導入
「経営コンサルタントに相談するほど、まだ会社は悪くない」
そう考える経営者は少なくありません。
しかし、経営改善の相談で重要なのは、会社が危機的な状況になっているかどうかではありません。
むしろ、まだ対策を選べる段階で相談できるかどうかが重要です。
資金がなくなり、赤字が続き、人材が流出してからでは、選択できる改善策が限られてしまいます。
経営改善は、会社が苦しくなってから始めるものではなく、小さな変化が現れたときから始めるものなのです。
背景
現在の中小企業経営では、人手不足、物価上昇、人件費、価格転嫁、金利、DX、生成AI、事業承継など、多くの経営課題が重なっています。
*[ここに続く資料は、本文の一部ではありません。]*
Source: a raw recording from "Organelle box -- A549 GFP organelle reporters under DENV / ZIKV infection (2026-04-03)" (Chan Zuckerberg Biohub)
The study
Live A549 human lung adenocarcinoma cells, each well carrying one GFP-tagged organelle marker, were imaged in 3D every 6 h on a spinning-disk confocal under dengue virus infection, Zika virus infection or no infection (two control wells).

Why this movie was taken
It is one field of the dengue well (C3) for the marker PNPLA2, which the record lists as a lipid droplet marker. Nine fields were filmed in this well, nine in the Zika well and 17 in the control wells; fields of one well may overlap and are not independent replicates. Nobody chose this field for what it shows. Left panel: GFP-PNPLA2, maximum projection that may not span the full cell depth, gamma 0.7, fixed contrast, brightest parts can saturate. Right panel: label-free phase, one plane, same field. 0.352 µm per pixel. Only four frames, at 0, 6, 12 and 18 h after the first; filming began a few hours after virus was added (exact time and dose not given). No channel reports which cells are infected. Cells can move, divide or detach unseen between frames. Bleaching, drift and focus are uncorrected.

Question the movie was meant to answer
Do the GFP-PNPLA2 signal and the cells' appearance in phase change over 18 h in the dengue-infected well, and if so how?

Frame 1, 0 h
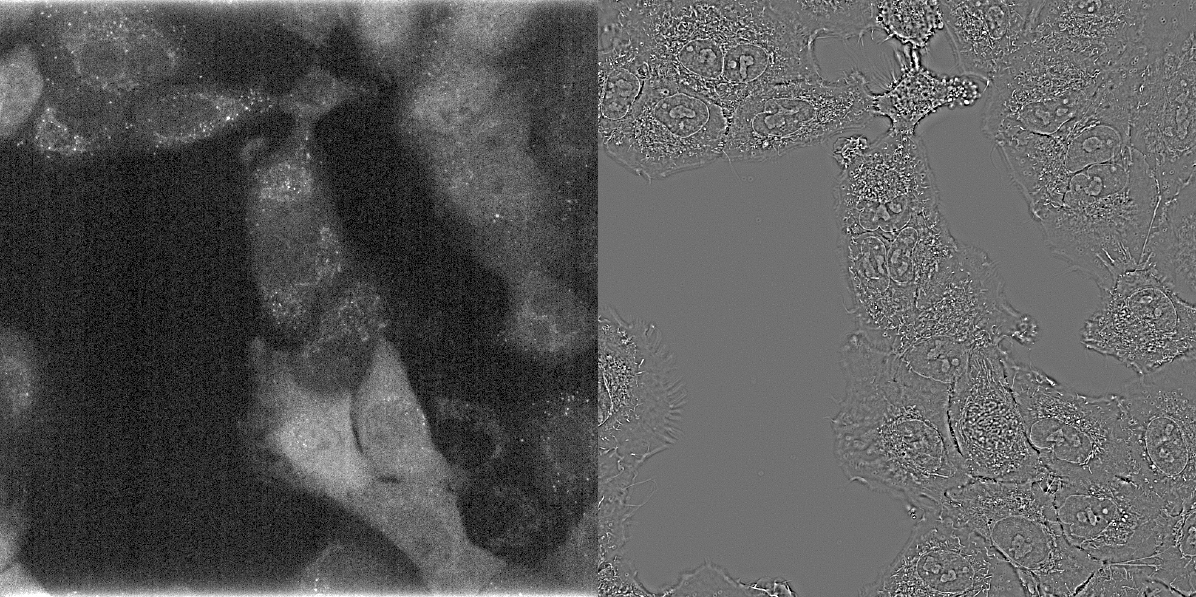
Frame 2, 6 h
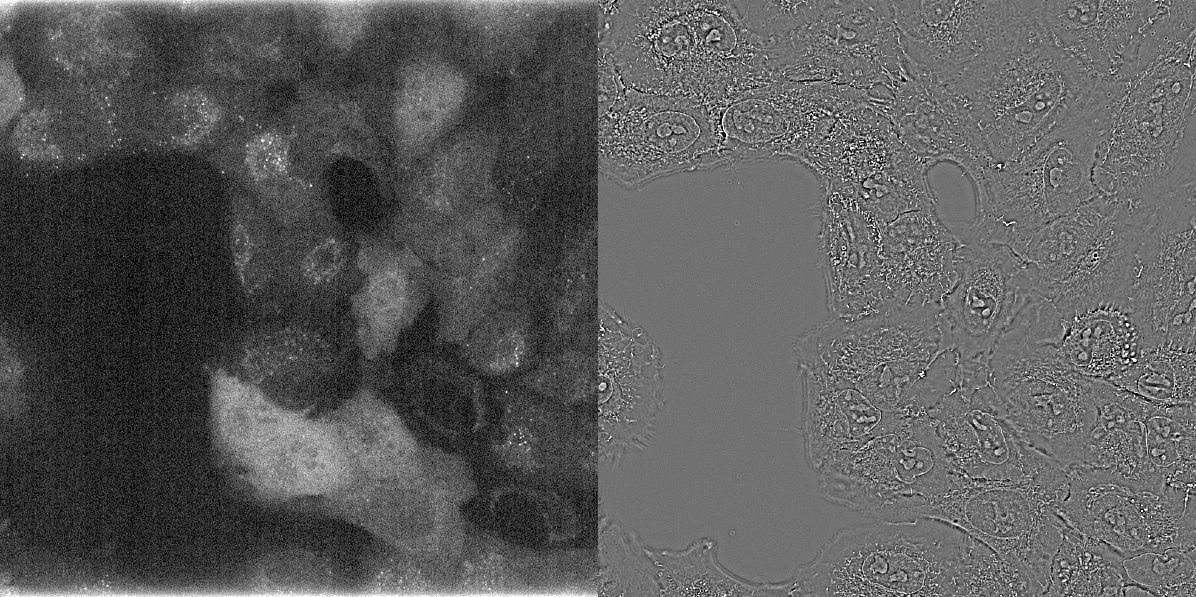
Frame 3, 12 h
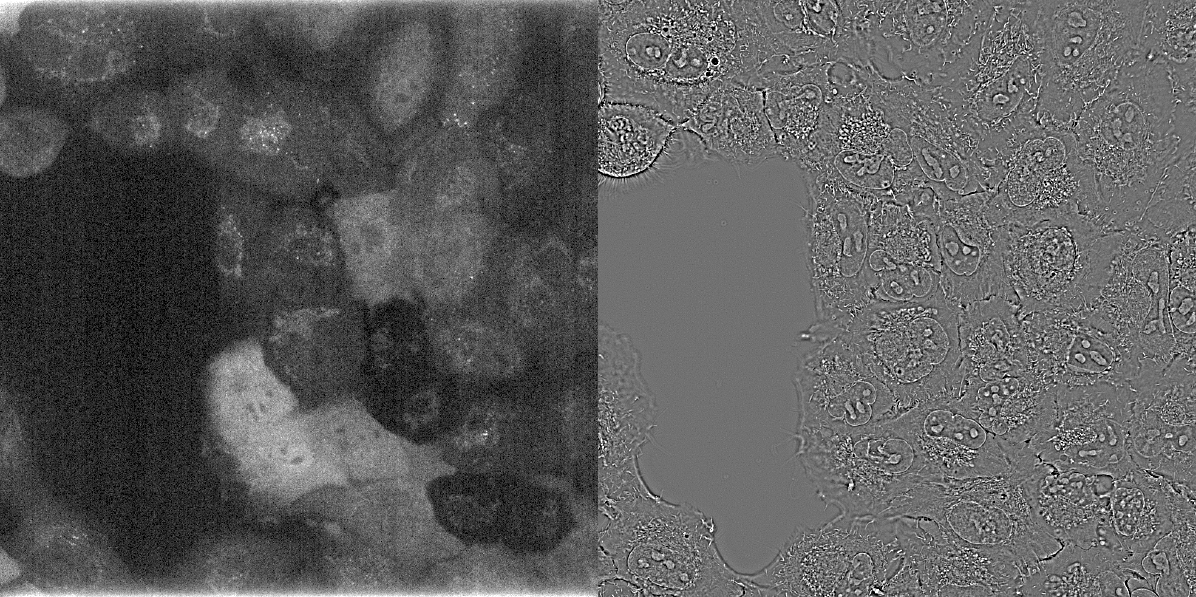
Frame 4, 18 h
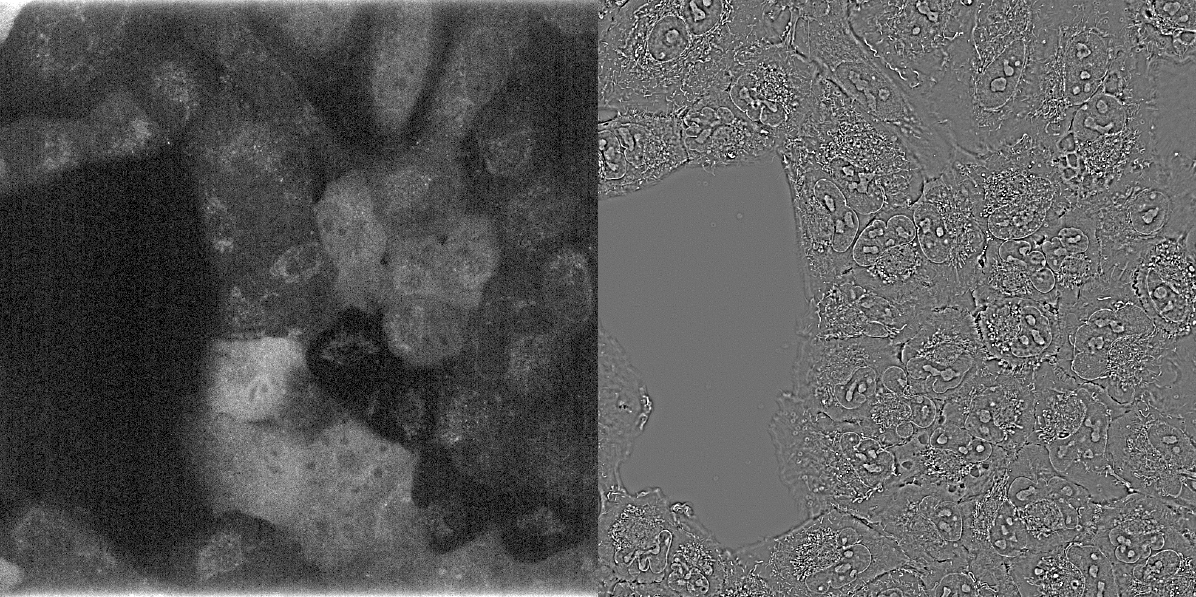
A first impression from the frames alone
Nuclei become kidney-shaped or lobed around a dense juxtanuclear organelle mass. Nuclei that were mostly smooth ovals at 0 h are notched by 12 h and often lobed at 18 h, by-eye about a third and then half. A granular mass often sits in the hollow. Dengue is known to gather ER membranes into perinuclear replication compartments, and such a mass could indent the nucleus. Crowding, or ordinary gathering of organelles at the centrosome, could do the same. Three control fields showed fewer such nuclei, but two other dengue fields overlapped the control range, so a viral cause is only a guess.

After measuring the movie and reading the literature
Nuclei turn kidney-shaped around clustered organelles
In one dengue-well field, notched or lobed cell nuclei rose from 1 of 21 to 20 of 35 in 18 hours, but 20 of 86 nuclei in three uninfected fields looked the same by then, so the virus cannot be named as the cause.

No test of cause could be run: nothing in these movies marks infection, centrosome, vimentin or viral replication. What follows separates what is seen from what is guessed.

Seen: at 0 h most nuclei here are smooth ovals; by 18 h many are kidney-shaped or lobed. In shuffled tiles, concave or lobed nuclei rose from 1 of 21 to 20 of 35. In all 15 clearly outlined examples picked, the hollow lies on a granular mass; they were picked, not sampled. A texture test agreed in only 10 of 15 (p = 0.08), with several comparison points on cell borders. GFP-PNPLA2 was not measurably higher in the hollow (7 of 15, p = 0.80), so no claim about lipid droplets is kept. The scorer had seen the frames beforehand, and 12 h was not counted.

Not special to dengue: three uninfected fields went from 3 of 50 to 20 of 86, and one of them reached 12 of 33, with masses in all 10 hollows picked. The second dengue field reached 11 of 34 and the Zika field 8 of 32, both within the control range. Only this field, chosen because a reader noticed the feature, exceeds controls (p = 0.0006 by nucleus). Taking fields as the unit, infected against control gives p = 0.4. All dengue fields share one well.

This is the densest field, but density did not predict concavity tile by tile, and the excess survived adjustment; the density range is narrow, so crowding is not excluded. The GFP projection plays no part in the nuclear count. The phase is one plane, so a change in where nuclei are cut could alter apparent shape; rims are sharp at both times, and 3D was not tested.

Nearest known result: Zika makes a viroplasm beside a bean-shaped nucleus (PMC8699624). Zika, and similarly dengue, gather ER in perinuclear main compartments (PMC10754076); Zika and West Nile vesicles cluster at the MTOC in A549 cells (PMC13288479). Without virus, vimentin is needed for TGF-beta to misshape A549 nuclei (PMC11647624). Both routes are known. All that could be new is a dengue counterpart seen live, which is not established. The record says nothing on it, and no source paper was found.

My judgement: a non-viral, time-dependent process, crowding included, is the main contributor (about 60%); dengue about 25%. To settle it, score all fields with the archive's nuclear stain, then compare antigen-positive with neighbouring antigen-negative cells. Equal concavity would exclude the virus.

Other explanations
1. Dengue replication compartment or virus-induced aggresome. For: main excess; Zika gives bean-like nuclei beside its viroplasm (PMC8699624); dengue also replicates in perinuclear main compartments (PMC10754076). Against: DENV_7 11/34 and ZIKV_5 8/32 are within control range; field-level p = 0.4; same masses in controls; no marker. About 25%.
2. Crowding (part of the 60% above). For: main is the densest field; density raises nuclear wrinkling in MCF10A (PMC13650492). Against: no tile-level correlation; lobed nuclei also line the free gap. About 20 of the 60 points.
3. Field or clone differences, such as nuclei left multi-lobed by faulty mitosis. For: one selected field; some nuclei look like several small lobes. Against: rise across many cells. About 10%.
4. One-plane or focus effect: a lobed 3D nucleus can look oval if cut elsewhere, and flattening or rounding of cells over time could change the cut. For: single phase plane, 3D not tested. Against: rims sharp at both times and the same processing in all movies. About 5%.

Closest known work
PMC8699624 (passages opened), nearest: Zika forms a mostly toroidal viroplasm and the nucleus is typically a concave bean shape beside it. Same: concave nucleus around a juxtanuclear mass. Differs: Zika with viral markers; here dengue well, no marker, controls share the shape. Left as new: only a possible dengue counterpart seen live and label-free, not established.
PMC10754076 (passages opened): Zika, similarly dengue, ER compartments in a perinuclear main compartment; Zika rise from 16 hpi. No nuclear-shape statement in passages read.
PMC13288479 (passages opened): WNV and Zika vesicles cluster on one side of the nucleus at the MTOC in A549 with a vimentin cage. No nuclear-shape or DENV passage found.
PMC11647624 (passages opened): vimentin at the concave side of misshapen MDA-MB-231 nuclei; TGF-beta dysmorphia in A549 needs vimentin. No virus.
PMC13650492 (passages opened): nuclear wrinkles rise with density; MCF10A, wrinkles not kidney shapes.
PMC9640912 (opened), PMC13517270, PMC10766649: no nuclear-shape passage found.

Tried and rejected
Automatic texture-clustering measure: its CV fell with time in most movies and it did not separate the visible cases; not validated, so not counted either way. Hollow versus convex-side test: 10/15 in main for phase, 7/15 for GFP; went against the claim of PNPLA2 enrichment, and overlay showed poor comparison points. Density correlation: null. Field-level test: p = 0.4. Automatic nuclear outlines not attempted; tracking the same nucleus over 6 h not reliable.

金利環境についても、日本銀行が2026年8月13日に公表している無担保コール翌日物金利は0.977%となっており、長期間の超低金利だけを前提とした経営から環境は変化しています。
こうした環境では、問題が表面化してから対応するだけでは、経営判断が後手に回りやすくなります。
中小企業庁も2026年の経営改善支援制度改定で「相談の早期化」を重視しています。
問題の本質
経営問題の怖さは、最初から大きな問題として現れないことです。
専門家への相談を検討したいサインは、例えば次の7つです。
- 売上はあるのに利益が減っている
- 資金繰りに不安を感じ始めた
- 借入金が徐々に増えている
- 社長が現場から抜けられない
- 人材が育たず、離職が増えている
- 業務が属人化し、生産性が上がらない
- 新しい事業や投資について判断に迷っている
重要なのは、一つ一つを別々の問題として見ないことです。
たとえば利益低下の原因が、単純な売上不足とは限りません。
人員配置、価格設定、業務効率、原価管理、営業方法などが複雑に絡んでいることがあります。
中小企業や経営者への影響
中小企業では、経営者自身が会社の中心にいるため、自分の会社を客観的に見ることが難しくなりがちです。
毎日問題を解決していると、
「忙しいから仕方ない」
「今月を乗り越えれば大丈夫」
と考えてしまいます。
しかし、その状態が半年、一年と続けば、会社の体力は少しずつ失われていきます。
経営コンサルタントとしての考察
私は、経営改善の相談で最も良いタイミングは、経営者が「何となく今までと違う」と感じたときだと考えています。
専門家の仕事は、答えを一方的に教えることではありません。
会社の数字、業務、人材、組織、営業などを整理し、
「本当の問題はどこにあるのか」
「何から手を付けるべきか」
を経営者と一緒に見つけることです。
会社に余力があるほど、選択肢は多くなります。
企業が今後取り組むべきこと
まず毎月、
売上
粗利益
営業利益
現預金
借入金
資金繰り
主要KPI
を確認してください。
そして数字だけでなく、
「社長しかできない仕事が増えていないか」
「社員が同じ問題を何度も抱えていないか」
「無駄な作業が増えていないか」
も確認します。
三つ以上の違和感が続くなら、一度第三者に会社を見てもらうことを検討してもよいでしょう。
まとめ
経営改善の相談は、会社が危なくなった証拠ではありません。
むしろ、
会社を危なくしないために行う経営判断です。
「まだ大丈夫」と思えるうちに会社を点検する。
その早さが、数年後の会社の選択肢を大きく左右します。